A Câmara Legislativa do Distrito Federal (CLDF) entrou no centro de uma grave crise institucional após denúncias de possível monitoramento indevido de servidores e acessos realizados na rede interna da Casa. O presidente da CLDF, Wellington Luiz, confirmou que irá encaminhar o caso à Polícia Civil do Distrito Federal e ao Ministério Público do Distrito Federal e Territórios para apuração de eventuais crimes relacionados ao sistema de tecnologia da informação do Legislativo local.
A medida ocorre paralelamente à abertura de um Processo Administrativo Disciplinar (PAD), instaurado na última segunda-feira (11), para investigar possíveis irregularidades envolvendo o setor de informática da Casa.

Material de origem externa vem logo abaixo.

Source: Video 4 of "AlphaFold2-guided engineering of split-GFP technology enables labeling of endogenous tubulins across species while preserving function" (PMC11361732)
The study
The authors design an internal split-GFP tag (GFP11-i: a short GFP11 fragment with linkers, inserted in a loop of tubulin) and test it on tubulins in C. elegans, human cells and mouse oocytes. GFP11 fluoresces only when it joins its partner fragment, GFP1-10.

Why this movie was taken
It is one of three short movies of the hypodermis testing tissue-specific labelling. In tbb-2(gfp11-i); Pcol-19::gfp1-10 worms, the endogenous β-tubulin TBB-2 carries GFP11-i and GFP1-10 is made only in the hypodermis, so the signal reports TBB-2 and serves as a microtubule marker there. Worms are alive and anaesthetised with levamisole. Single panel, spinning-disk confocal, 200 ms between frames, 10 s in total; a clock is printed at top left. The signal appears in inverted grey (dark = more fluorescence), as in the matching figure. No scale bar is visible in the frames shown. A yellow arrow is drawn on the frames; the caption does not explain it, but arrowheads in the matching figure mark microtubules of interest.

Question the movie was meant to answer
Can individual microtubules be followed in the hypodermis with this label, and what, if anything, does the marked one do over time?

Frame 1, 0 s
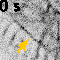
The hypodermis is the worm's outer epithelium, much of it a large syncytium that secretes the cuticle. Microtubules there lie mostly in a thin cortical layer; in other work on this tissue they are largely non-centrosomal, ordered into parallel circumferential bundles over the muscles and meshed in the lateral part (PMC5053806). Each is a polymer of α/β-tubulin that can grow, pause or shrink at its ends, the plus end usually being the livelier. Here endogenous TBB-2 carries GFP11-i and fluoresces only where hypodermal GFP1-10 completes it, so the label marks the lattice along its length as well as unpolymerised tubulin, without microtubules from neighbouring tissues hiding it.

At 0 s, TBB-2 is already incorporated into filaments. A long, nearly straight one crosses the field. Shorter segments lie at a steep angle to it, some roughly parallel to each other, and a dense spot sits where one meets or crosses it; the arrow points toward the stretch of the long filament just before that crossing. The grainy signal beyond the long filament is probably free tubulin plus out-of-focus polymer and noise. Uneven density along the filament could reflect overlapping microtubules, so a single microtubule cannot yet be told from a bundle. The test is whether an end gains or loses length over the next 10 s, or whether the whole filament slides or bends.

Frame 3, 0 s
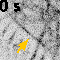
The long TBB-2 filament keeps its near-straight course over these 0.4 s, with the dense spot still where a steeper filament meets it. No end visibly gains or loses length. That is expected: plus ends in this tissue grow at about 0.26–0.35 µm/s in other work (PMC5053806), so hardly more than a tenth of a micrometre could be added, and too little time has passed to call the filament stable. The density along it shifts from frame to frame, within the noise of such short exposures, so these patches need not be overlapping microtubules.

The steeper filament shifts slightly, but not alone: the crossing, the short arrow-side segments and the crowded strands move the same way, by about a filament's width or less. The tissue itself is therefore probably settling in the anaesthetised worm, rather than motors swinging one filament. Much of the shift runs along the long filament, where a straight line gives little of it away. The steeper filament's arrow-side stretch moves somewhat more than its surroundings, so slight bending is possible, but it cannot be separated from this drift.

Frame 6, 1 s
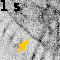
The marked microtubule, or bundle, still shows no resolvable growth, shortening or sliding. Its stretch farthest from the crossing becomes a clear, continuous line by 1 s, but a faint line already lay along the same path at 0 s. TBB-2 there was therefore probably already polymerised and has simply become easier to detect, through slight refocusing or photon noise. New growth over such a length within 0.6 s would also far outpace the rates known from other cells.

The dense spot at the crossing stays in place, though its compactness varies, which fits overlapping polymer better than a travelling particle. The small tissue shift has ended: the steeper filament's arrow-side part now holds position, while the part across the long filament fades in and out, as focus or noise would produce. The short neighbouring segments also fade and sharpen without a steady trend, so the shorter appearance of one at 1 s cannot yet be called depolymerisation.

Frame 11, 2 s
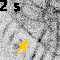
The marked microtubule, or bundle, keeps its straight path and its crossing through this second, but its far stretch becomes harder to detect. That stretch, continuous at 1 s, is patchy for most of the interval, and by 2 s the clear line is confined to the part nearer the crossing. An end shortening by tubulin loss would look like this, but faint signal persisted along the old path just before 2 s, and the same stretch also strengthened too abruptly earlier to be growth. Fading through focus or noise therefore remains at least as likely. If it is depolymerisation, the gap should persist and widen toward the crossing.

The steeper filament gives a useful comparison: its part across the long filament sharpens into a long, straight line midway through, then only the portion near the crossing stays distinct. This appearance and partial loss, without sideways travel, favours focus or noise over movement. The dense crossing persists, consistent with overlapping polymer.

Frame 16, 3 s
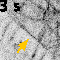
The marked microtubule, or bundle, has not depolymerised in its far stretch: the gap there fills within 0.2 s, along the same straight path, instead of widening toward the crossing. The far stretch is detectable even farther out midway through the interval, then fades again. Such rapid, reversible changes along an unchanged path argue for fluctuating detection of existing polymer, through focus or noise, rather than loss and regrowth of tubulin.

The short stretch just before the crossing is less secure: its TBB-2 signal averages about a third less than during the first second, although at 3 s a thin, sharp line still leads into the crossing. Polymer loss beginning there is possible but not yet shown. The filament also continues past the crossing in several frames, so the crossing is probably not its original end.

The dense spot at the crossing spreads and weakens by 3 s. If it marks overlapping polymer, one filament starting to leave the overlap would weaken it, but slight defocus could do the same. Stronger segments in the crowded region beyond the filament stand out at 3 s, but one frame cannot establish assembly.

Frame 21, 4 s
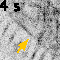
The marked microtubule, or bundle, is probably losing polymer on its crossing side. At 3 s TBB-2 forms a sharp line running into the crossing and past it. Within the next second the stretch just before the crossing thins to about a third of its signal in the first second, and over the last 0.6 s the distinct line repeatedly stops short of it. Shortening from that side would fit, since shrinking usually outpaces growth in other cells. However, faint signal still bridges the gap at times, so focus or noise is not excluded. Real loss should leave a gap that widens away from the crossing.

The continuation beyond the crossing stays detectable until about 3.6 s and is not clear at 4 s, so it weakens after the gap has begun to open. That order hints at a break beside the crossing rather than an end shrinking through it from beyond, but the signal is too noisy to decide.

The far stretch keeps its straight path and is faintly traceable farther out by 4 s, arguing against loss there. The dense spot becomes compact again beside the steeper filament without regaining its earlier strength, as expected if the marked filament now adds less polymer to it.

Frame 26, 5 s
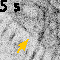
The marked microtubule, or bundle, now looks more likely to be shortening from its crossing side. The gap seen at 4 s is faintly bridged once early in this second, then the distinct TBB-2 line stops short of the crossing in every later frame, and by 5 s its clear end lies well back along the same straight path. A gap that persists and widens is what tubulin loss from an end predicts. The retreat is slow, though: the end barely moves until the last 0.2 s, and faint signal remains ahead of it, so part of that final jump could be noise or focus. Renewed signal there would argue against so large a jump.

The far stretch fades and returns on its old path, giving no sign of loss from that side. The steeper filament persists, and by 5 s its dense region spreads along its own axis, while the spot at the crossing has weakened to about the steeper filament's own level. A spot made by two overlapping polymers would change in this way on losing one of them, which supports overlap as its source.

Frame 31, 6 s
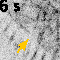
The marked microtubule, or bundle, keeps shortening from its crossing side, and the retreat begins to quicken. TBB-2 signal first returns within 0.2 s beyond the clear end seen at 5 s, on the same straight path, so the final jump there was mostly a detection dropout; regrowth over that length in 0.2 s would be implausibly fast. From about 5.5 s the end then draws back along the same line. The gap before the steeper filament, roughly a quarter of the distance from the crossing to the far end early in this second, reaches about two-fifths by 6 s and never closes.

A stretch simply lying out of focus would leave a constant gap, whereas this one widens in order, away from the crossing, as tubulin loss from an end predicts. The polymer still ahead of the retreat stays on its old course, so the filament is not sliding or bending away. The far stretch remains intermittently traceable, so loss from that side is unsupported.

Beyond the marked filament, a short steep strand that was not distinct at 0 s becomes consistently detectable. It could be assembling or coming into focus. Loop-like strands in the crowded region appear too briefly to count as assembly.

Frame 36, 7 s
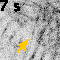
The marked microtubule, or bundle, is very probably depolymerising, and this second holds its fastest shortening. Its thin leading stretch still reaches part of the way toward the crossing at 6 s; over the next 0.6 to 0.8 s the end draws back along the same straight path by nearly a third of the distance between the crossing and the far end, roughly five times faster than during the slow retreat before about 5.5 s. By 7 s only a diffuse patch of TBB-2 signal remains where the end has arrived, and about three-quarters of that distance is empty. A switch from slow to fast loss fits dynamic instability, in which an end without a stabilising cap sheds tubulin quickly; a better-bound or bundled stretch giving way to an unprotected one could also explain it.

The steeper filament and a short segment on the arrow's side are sharp at 7 s, and the strands beyond the lost stretch do not dim, so general defocus is a poor explanation and local tilt a weak one. The far stretch also becomes faint, but it has faded and returned before. The short steep strand beyond the marked filament persists through this second, so it is no passing flicker, though growth cannot be told from a change of focus.

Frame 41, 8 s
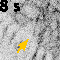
The marked microtubule, or bundle, has nearly stopped shortening. At 7.2 s a line of TBB-2 signal still runs into the place where the diffuse patch lay, and through 8 s its end stays within about a filament's width of that place, with only a faint remnant of the far stretch left. The length lost before 7 s does not return: everything from this remnant back to the steeper filament is empty. An end that halts after losing most of its length could have met a stabilised stretch of lattice, an overlapping second microtubule or a protected end, but the label cannot show which, nor which end shrank.

The steeper filament and the short arrow-side segments flicker but recur in place, so widespread microtubule loss or general defocus would not explain the change. Local tilt is unlikely, because the emptied stretch cleared in order from the crossing outward and the polymer just beyond it did not dim.

The short steep strand beyond the old path remains, and fainter signal now reaches from it toward that path in some frames. This could be a growing neighbour, but the signal is too patchy to follow an end.

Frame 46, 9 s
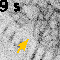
The marked microtubule, or bundle, neither regrows nor shortens measurably during this second. The stretch that lost TBB-2 signal, from the remnant past the arrow's target to the steeper filament, stays empty in every frame. That absence of recovery strengthens depolymerisation over the passing fades seen earlier.

The remnant of the far stretch reappears as a thin line by 8.2 s, then breaks into a diffuse patch and scattered spots, and by 9 s a short, patchy line ends in the same region. The end is therefore probably paused, though slow loss within the flicker cannot be excluded. Rescue, the switch back to growth, would require the line to extend again toward the steeper filament, and it does not.

The steeper filament and the short arrow-side segments flicker but recur in place, so the loss remains local to the marked filament. Beyond it, the short steep strand now extends as a longer, thin line nearly to the marked filament's old path. Growth of a neighbouring microtubule would produce this, showing that assembly can go on close to a site of loss, but entry into focus is not excluded. The other crowded strands rearrange too erratically to follow.

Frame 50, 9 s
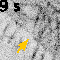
The marked microtubule, or bundle, is most likely paused after its shortening: the TBB-2 remnant neither extends toward the steeper filament nor clearly retreats. A short line on the old path is distinct midway through the interval and ends in about the same region each time it can be traced. By the last frame only two patches mark that region, which is within its usual flicker.

Most of the lost length stays empty, but in these last frames faint signal appears on the old path right beside the steeper filament, reaching toward the arrow's target. It does not connect with the remnant, so it is not rescue of the marked end. It could be polymer growing from the crossing side, the nearby steep strand reaching that place, or a change of focus; four frames are too few to choose.

The steeper filament persists near the crossing, and the short arrow-side segments sharpen again. Uniform bleaching or general defocus would have dimmed these too, so local depolymerisation remains the best reading. Over nearly 10 s, the label has let one filament be followed through slow, then fast shortening and a halt, without visible rescue, but whether it is a single microtubule, and which end shrank, remain unresolved.

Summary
Hypodermal microtubules are polymers of α/β-tubulin whose ends can grow, pause or shrink independently of their neighbours. Here endogenous TBB-2, completed by GFP1-10 in the hypodermis only, labels the polymer along its length. For the first 2 s the marked microtubule, or bundle, kept a straight path to a crossing with a steeper filament. Its brightness flickered, but gaps refilled too fast for regrowth. From about 2 to 3 s the stretch next to the crossing thinned, and between 3 and 5 s the visible end drew back slowly, passing the arrow's target at about 4 to 5 s. From about 5.5 s the end retreated roughly five times faster, and it stopped near 7 s, with about two-thirds to three-quarters of the length between crossing and far end gone. This is very probably depolymerisation in a slow and then a fast phase. From 7 s to the end, a faint remnant held its place without visible rescue. The dense spot at the crossing weakened to the steeper filament's own level, as expected if an overlapping polymer had left it. The steeper filament and the short arrow-side segments flickered but recurred in place, so the loss was local.

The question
The movie answers the question largely. The label lets one filament be followed in the living hypodermis, and the marked one very probably shortens from its crossing side. TBB-2 signal runs nearly to the crossing at 0 s and stops well short of it at 5 s; by 7 s only the far remnant is left. The stretch empties in order, from the crossing outward, which a moving end explains better than uniform fading. Neighbours that remain, and strands just beyond that brighten, argue against bleaching, general defocus or local tilt. The movie cannot establish whether this is a single microtubule, which end shrank or, without a visible scale, how fast in micrometres. Levamisole has been reported to inhibit GFP::TBB-2 dynamics in this tissue (PMC5053806), so even a calibrated rate might not be that of an untreated worm. Noise makes any single frame unreliable; the evidence is the sustained, ordered loss.

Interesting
1. The lasting loss began beside the crossing, while signal still continued past it at 3 s and weakened only at about 4 s. Severing there could have exposed an unstable end; ordinary catastrophe, the switch to shrinking, at an end near the crossing is also possible. The order slightly favours severing, but confidence is low. Comparing many crossings, with a plus-end marker and with katanin or spastin reduced, would test this.

2. Neighbours behaved differently. The steeper filament persisted, perhaps because it is bundled, better stabilised or simply not yet in catastrophe. A second steep strand beyond the marked filament became detectable from about 5 to 6 s and lengthened toward the old path by about 9 s, so assembly may go on beside loss. I am fairly sure of the differences, but not of their causes, and focus could explain the new strand. Longer recordings in several focal planes, with a plus-end marker, would help.

3. Shortening went from slow to fast and then halted, leaving a remnant after 7 s. Lattice-bound proteins, a protected end or an overlapping second microtubule could slow or stop loss. Confidence is fairly high for the change of speed and the halt, and low for the cause. Kymographs from many filaments and a second label for candidate stabilisers would test whether ends stop at particular sites.

Ferramenta de monitoramento gera suspeitas
As suspeitas surgiram após denúncias anônimas encaminhadas à Ouvidoria da CLDF e ao sindicato dos servidores. Segundo os relatos, uma funcionalidade conhecida como “Deep Inspection” teria sido ativada na rede corporativa no fim de março.
Embora o recurso seja utilizado em ambientes de segurança cibernética para reforçar a proteção contra ataques digitais, a ferramenta também permite monitorar detalhadamente o tráfego de dados e os sites acessados pelos usuários conectados à rede interna.
De acordo com os denunciantes, a implementação ocorreu sem comunicação oficial aos servidores, sem deliberação prévia do Comitê Gestor de Dados e sem conhecimento formal do encarregado de proteção de dados da CLDF.
Outro ponto considerado grave é a suspeita de que a execução do serviço tecnológico teria ocorrido antes mesmo da conclusão do processo licitatório destinado à contratação da solução, o que pode indicar ausência de cobertura contratual adequada.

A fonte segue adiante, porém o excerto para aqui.